Collection entries:
—————

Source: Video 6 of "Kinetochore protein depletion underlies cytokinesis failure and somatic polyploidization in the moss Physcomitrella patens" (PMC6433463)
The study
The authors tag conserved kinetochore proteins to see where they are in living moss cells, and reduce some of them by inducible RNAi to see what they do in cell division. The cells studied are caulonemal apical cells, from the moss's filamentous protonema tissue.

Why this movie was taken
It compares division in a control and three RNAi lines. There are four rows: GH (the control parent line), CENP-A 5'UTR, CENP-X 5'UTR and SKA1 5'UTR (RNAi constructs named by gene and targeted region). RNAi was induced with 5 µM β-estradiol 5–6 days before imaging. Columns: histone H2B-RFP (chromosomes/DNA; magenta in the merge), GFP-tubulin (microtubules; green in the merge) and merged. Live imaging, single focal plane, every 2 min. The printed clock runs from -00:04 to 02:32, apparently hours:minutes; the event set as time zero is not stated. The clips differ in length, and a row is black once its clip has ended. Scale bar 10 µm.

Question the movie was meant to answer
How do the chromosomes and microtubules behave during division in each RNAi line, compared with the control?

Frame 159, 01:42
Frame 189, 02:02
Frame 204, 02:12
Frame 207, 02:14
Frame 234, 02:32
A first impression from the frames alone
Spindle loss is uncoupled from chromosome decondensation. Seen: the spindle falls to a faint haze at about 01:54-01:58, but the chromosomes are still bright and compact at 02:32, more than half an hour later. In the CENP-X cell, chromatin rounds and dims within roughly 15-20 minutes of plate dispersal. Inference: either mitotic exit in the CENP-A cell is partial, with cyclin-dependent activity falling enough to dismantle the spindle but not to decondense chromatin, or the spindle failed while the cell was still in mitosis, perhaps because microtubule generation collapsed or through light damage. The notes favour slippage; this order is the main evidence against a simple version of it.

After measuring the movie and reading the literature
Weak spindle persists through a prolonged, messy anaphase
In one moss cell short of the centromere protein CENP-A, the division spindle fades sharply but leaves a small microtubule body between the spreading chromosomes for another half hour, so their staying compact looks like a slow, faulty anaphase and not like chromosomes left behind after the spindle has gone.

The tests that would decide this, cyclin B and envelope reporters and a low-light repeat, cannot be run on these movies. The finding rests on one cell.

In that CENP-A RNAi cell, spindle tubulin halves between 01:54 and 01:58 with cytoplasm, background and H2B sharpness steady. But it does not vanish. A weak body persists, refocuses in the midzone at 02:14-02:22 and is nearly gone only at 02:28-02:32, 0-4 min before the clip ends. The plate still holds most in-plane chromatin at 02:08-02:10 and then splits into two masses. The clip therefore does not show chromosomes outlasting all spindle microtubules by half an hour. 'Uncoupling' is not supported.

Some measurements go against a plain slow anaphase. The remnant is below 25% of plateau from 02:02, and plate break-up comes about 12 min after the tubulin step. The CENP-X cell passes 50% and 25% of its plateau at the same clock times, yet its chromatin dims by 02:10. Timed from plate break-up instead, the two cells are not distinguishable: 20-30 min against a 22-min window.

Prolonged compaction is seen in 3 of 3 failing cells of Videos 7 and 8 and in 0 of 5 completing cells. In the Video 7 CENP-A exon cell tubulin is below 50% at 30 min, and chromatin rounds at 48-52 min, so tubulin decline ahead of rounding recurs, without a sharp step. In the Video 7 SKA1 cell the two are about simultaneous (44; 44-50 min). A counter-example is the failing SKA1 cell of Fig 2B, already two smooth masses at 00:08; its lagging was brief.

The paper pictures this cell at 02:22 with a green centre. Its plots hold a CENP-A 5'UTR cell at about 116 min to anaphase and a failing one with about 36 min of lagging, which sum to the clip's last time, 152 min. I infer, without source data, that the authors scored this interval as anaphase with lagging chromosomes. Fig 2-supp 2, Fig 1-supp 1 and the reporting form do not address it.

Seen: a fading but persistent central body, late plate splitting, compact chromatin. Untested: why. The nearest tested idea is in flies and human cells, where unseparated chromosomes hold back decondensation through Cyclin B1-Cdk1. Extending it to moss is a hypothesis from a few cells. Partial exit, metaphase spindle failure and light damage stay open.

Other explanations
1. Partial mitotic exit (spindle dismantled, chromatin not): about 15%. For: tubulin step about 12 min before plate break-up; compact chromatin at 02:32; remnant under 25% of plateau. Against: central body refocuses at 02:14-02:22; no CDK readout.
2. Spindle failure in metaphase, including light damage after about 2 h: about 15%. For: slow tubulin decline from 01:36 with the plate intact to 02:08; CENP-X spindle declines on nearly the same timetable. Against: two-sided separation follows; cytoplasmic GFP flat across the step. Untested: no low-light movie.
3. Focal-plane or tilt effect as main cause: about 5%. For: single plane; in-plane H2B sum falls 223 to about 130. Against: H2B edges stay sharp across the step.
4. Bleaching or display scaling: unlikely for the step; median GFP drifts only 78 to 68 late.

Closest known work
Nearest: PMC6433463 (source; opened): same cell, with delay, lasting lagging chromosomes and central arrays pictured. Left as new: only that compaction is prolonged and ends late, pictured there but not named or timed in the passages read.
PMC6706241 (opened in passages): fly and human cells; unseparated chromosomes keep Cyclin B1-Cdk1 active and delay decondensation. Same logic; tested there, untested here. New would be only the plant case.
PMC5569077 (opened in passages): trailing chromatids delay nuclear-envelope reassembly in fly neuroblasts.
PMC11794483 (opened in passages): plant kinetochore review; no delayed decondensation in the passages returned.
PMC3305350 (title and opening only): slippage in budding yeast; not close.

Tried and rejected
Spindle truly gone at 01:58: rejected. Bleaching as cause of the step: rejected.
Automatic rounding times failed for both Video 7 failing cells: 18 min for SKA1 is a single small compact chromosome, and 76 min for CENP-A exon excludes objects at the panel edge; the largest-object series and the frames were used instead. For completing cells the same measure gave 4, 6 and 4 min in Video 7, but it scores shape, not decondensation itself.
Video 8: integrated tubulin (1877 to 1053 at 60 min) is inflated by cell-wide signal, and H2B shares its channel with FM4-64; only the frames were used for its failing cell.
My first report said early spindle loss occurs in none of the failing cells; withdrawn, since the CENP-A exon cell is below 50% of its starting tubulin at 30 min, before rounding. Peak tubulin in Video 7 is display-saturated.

—————

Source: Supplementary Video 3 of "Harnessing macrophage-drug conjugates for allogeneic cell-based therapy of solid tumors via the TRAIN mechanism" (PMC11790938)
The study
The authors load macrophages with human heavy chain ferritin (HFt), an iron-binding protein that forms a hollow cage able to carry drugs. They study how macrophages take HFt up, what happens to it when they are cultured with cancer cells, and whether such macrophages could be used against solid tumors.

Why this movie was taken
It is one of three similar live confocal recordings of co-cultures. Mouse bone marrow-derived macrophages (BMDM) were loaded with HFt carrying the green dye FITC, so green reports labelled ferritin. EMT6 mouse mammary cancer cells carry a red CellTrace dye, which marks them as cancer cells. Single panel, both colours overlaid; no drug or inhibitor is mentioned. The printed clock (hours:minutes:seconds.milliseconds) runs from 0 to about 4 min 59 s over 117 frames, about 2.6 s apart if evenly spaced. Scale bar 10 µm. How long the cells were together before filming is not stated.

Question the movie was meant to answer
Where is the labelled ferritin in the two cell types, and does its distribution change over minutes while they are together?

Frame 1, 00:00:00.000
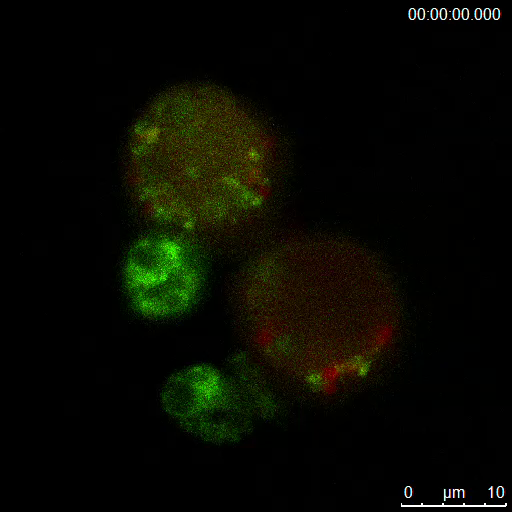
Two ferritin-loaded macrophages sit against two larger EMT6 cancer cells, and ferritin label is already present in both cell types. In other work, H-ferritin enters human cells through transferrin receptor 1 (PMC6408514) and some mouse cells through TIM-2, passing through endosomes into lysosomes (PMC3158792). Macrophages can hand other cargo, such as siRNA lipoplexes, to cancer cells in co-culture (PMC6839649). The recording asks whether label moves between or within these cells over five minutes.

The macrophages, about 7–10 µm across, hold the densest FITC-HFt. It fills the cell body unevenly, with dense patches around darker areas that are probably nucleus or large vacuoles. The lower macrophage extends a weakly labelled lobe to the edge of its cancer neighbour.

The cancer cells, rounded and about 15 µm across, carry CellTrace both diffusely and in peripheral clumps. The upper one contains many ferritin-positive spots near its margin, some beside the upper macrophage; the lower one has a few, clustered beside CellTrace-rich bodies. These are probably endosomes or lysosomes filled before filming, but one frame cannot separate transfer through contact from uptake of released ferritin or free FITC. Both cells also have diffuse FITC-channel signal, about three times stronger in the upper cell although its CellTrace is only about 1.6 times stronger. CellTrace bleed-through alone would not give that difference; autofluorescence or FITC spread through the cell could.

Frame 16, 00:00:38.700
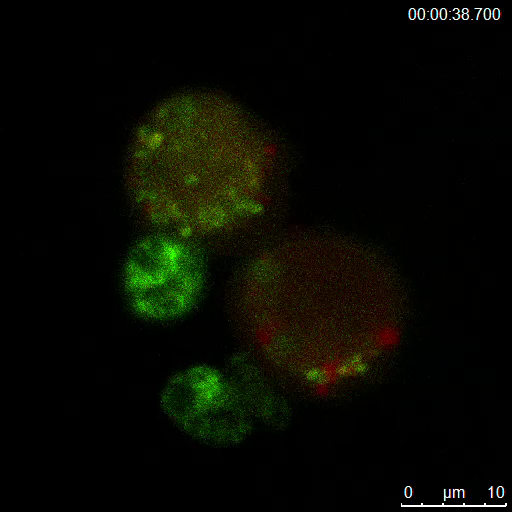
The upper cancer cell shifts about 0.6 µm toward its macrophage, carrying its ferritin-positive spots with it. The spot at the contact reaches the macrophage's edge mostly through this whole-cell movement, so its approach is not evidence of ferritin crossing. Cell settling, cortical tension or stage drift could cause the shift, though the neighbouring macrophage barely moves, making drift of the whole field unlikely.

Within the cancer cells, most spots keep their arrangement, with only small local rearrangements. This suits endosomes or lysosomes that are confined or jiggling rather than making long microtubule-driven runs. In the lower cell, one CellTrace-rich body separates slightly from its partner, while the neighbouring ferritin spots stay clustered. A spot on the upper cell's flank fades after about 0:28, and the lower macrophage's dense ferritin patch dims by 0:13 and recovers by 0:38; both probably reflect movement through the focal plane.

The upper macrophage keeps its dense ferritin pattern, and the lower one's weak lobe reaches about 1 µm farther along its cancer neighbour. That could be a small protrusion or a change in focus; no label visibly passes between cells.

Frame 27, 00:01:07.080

—————

DESCRIPTION OF THE TASK:
Please filter the data down to the lines containing the word "control".

TASK OUTPUT:
It compares division in a control and three RNAi lines. There are four rows: GH (the control parent line), CENP-A 5'UTR, CENP-X 5'UTR and SKA1 5'UTR (RNAi constructs named by gene and targeted region). RNAi was induced with 5 µM β-estradiol 5–6 days before imaging. Columns: histone H2B-RFP (chromosomes/DNA; magenta in the merge), GFP-tubulin (microtubules; green in the merge) and merged. Live imaging, single focal plane, every 2 min. The printed clock runs from -00:04 to 02:32, apparently hours:minutes; the event set as time zero is not stated. The clips differ in length, and a row is black once its clip has ended. Scale bar 10 µm.
How do the chromosomes and microtubules behave during division in each RNAi line, compared with the control?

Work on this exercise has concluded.